What does this mean? It means that truly performant Javascript code is really obliged to drop back more than decades in its structural idiom. The function call is the primary, the first and most useful, unit of modular abstraction in programming, and these costs imply that efficient Javascript code must degrade to consist of few, extremely large function bodies, whereas a design based on fine-grained, flexibly composed units would be much more comprehensible and easy to maintain.

The most skilled Javascript programmers, framework authors, have been aware of this (implicitly or explicitly) for a long while, and it is clear that their code is following suit. As one example, TrimPath Templates a very performant macro-style templating language, is implemented with a large work-horse method (actually TrimPath uses a number of other performance tricks which will be touched upon later). As another, JQuery’s central workhorse, JQuery.find() is likewise a single monster method. In this and many other areas, “stupider is better” is often the correct answer - cut and paste, traditionally the anathema of programming, has a new lease of life in Javascript as it is frequently superior to simply repeat frequently occurring, especially small, snippets of code, rather than factor them into function calls.

Scoping and storing bugbears

The pattern of which operations in Javascript are performant and which are not is interestingly skew. To go into other results from “perftest”, we can discover a rule of thumb that one object property access is roughly equivalent to four string comparisons. For example, when testing a string value to be one of four possible values, looking it up as an Object member is roughly breaking even with writing out the sequential comparisons.

Similarly, access to objects in outer scopes carries a price. For example, again on FF2.x, simply accessing a variable not declared at the current function scope carries a penalty of 300ns. Vast, in “traditional” terms.

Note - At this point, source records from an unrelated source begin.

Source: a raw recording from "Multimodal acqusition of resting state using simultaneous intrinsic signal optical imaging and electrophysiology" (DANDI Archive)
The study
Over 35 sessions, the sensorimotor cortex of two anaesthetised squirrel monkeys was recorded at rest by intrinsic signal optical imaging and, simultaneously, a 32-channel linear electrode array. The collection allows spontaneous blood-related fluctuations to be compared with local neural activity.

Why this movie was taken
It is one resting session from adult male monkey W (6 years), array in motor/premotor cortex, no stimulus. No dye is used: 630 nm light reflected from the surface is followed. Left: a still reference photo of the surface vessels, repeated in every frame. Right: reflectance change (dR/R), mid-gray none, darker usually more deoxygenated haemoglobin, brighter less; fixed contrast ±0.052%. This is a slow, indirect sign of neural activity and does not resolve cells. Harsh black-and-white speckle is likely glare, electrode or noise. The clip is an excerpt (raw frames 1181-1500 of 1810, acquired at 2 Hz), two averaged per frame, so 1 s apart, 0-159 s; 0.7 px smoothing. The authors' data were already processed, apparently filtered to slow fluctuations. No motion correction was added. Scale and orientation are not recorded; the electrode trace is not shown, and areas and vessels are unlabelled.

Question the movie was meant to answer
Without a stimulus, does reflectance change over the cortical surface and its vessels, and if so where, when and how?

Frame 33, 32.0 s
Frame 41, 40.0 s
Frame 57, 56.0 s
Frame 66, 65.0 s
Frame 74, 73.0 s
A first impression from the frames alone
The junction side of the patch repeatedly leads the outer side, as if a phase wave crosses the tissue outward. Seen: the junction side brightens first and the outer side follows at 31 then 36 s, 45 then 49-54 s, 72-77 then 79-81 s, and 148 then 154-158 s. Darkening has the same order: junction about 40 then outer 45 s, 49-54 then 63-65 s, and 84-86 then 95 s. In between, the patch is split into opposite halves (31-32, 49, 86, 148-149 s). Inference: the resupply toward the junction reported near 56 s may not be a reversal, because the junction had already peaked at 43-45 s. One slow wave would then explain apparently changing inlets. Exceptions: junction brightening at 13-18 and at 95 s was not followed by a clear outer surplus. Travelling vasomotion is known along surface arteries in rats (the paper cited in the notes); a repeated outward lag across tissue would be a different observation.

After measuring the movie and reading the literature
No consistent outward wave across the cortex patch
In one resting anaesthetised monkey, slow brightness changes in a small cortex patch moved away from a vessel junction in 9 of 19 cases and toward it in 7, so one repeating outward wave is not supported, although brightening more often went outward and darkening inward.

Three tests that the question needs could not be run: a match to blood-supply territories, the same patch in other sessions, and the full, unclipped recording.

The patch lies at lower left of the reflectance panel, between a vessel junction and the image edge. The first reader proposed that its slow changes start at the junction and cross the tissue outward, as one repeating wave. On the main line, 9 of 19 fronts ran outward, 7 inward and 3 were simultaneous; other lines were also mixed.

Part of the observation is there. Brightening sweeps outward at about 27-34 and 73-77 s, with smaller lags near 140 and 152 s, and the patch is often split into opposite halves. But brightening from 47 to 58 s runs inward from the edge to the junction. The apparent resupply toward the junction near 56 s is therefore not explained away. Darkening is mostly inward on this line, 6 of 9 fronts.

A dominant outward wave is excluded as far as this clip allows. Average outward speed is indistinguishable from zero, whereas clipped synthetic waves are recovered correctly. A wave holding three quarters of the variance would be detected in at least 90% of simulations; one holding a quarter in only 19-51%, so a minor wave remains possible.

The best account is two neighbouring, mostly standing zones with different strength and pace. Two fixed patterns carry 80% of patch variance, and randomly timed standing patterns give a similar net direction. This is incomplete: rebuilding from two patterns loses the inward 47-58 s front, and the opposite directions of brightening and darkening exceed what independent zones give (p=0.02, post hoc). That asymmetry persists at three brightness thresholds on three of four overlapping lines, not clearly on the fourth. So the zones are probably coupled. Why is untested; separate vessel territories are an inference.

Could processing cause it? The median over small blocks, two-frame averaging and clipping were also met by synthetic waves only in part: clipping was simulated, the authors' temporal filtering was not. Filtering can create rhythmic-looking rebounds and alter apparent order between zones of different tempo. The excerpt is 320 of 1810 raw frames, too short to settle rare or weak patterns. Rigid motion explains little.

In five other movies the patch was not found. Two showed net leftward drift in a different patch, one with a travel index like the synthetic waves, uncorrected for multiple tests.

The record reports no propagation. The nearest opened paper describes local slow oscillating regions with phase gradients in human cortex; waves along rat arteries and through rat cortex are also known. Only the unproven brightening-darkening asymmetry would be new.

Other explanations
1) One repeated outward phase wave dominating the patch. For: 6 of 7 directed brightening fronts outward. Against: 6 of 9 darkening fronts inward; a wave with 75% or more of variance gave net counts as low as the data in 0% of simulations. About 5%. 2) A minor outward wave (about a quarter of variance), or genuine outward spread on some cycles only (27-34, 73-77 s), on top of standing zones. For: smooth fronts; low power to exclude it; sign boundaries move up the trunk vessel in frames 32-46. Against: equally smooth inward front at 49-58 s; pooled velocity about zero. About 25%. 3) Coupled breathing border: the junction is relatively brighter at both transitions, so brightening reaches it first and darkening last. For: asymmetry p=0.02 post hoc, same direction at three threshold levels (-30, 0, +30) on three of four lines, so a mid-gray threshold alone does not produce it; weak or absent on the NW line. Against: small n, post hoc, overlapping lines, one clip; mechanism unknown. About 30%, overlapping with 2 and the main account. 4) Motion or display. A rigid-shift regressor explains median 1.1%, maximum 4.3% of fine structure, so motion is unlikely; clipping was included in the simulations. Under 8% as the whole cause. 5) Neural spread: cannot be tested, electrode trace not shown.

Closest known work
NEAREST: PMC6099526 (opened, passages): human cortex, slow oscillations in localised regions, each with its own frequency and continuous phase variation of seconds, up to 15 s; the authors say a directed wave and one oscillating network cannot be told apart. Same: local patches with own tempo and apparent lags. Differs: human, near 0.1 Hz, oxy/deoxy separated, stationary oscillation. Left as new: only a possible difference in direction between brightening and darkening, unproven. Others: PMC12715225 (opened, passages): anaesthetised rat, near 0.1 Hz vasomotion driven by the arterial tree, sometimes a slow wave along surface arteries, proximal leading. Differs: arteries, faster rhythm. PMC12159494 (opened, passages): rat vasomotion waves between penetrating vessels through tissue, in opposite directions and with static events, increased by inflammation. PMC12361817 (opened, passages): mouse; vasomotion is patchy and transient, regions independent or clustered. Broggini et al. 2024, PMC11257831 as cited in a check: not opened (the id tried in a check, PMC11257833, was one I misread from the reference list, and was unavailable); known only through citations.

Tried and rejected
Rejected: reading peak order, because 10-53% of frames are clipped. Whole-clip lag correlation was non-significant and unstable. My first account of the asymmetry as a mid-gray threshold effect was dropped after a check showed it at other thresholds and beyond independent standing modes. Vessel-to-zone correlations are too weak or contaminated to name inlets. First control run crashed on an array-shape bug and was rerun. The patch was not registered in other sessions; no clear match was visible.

Facts like this militate for numerous “hoisting” tricks - essentially if a given expression or variable is accessed more than a single time in a particular function scope, it will almost always make sense to assign it to a local variable before use. This is obviously much more important for Object members than for “outer scope” variables. Julien Lecomte covers this in his presentation - a further comparison worth noticing is that function scopes are actually more more efficient containers for data than Objects. This further pushes forwards the Crockfordian view of “function scopes” as being the primary units of abstraction and storage in an “idiomatic Javascript” program, rather than traditional “Objects”. If one is going to pay 1 microsecond for a function call, better make it count - but better to pay 3 microsecond for a call and 300 ns for an access, than to pay 5 microseconds to construct an Object and then 500 ns per access (Firefox 2.x figures - FF3 and Opera are better, but the relative picture is unchanged).

An unfortunate discovery

On Firefox 2.x the already dim picture is muddied further by the discovery that simply invoking a function declared at another function scope nearly doubles the cost - even if no variables are declared or accessed at the outer scope. Since this “trick” is the now standard modern recommdation for implementing namespacing (Crockford on Privacy) this automatically penalises those who seek to organise their code better. Again blissfully this penalty is gone from Firefox 3.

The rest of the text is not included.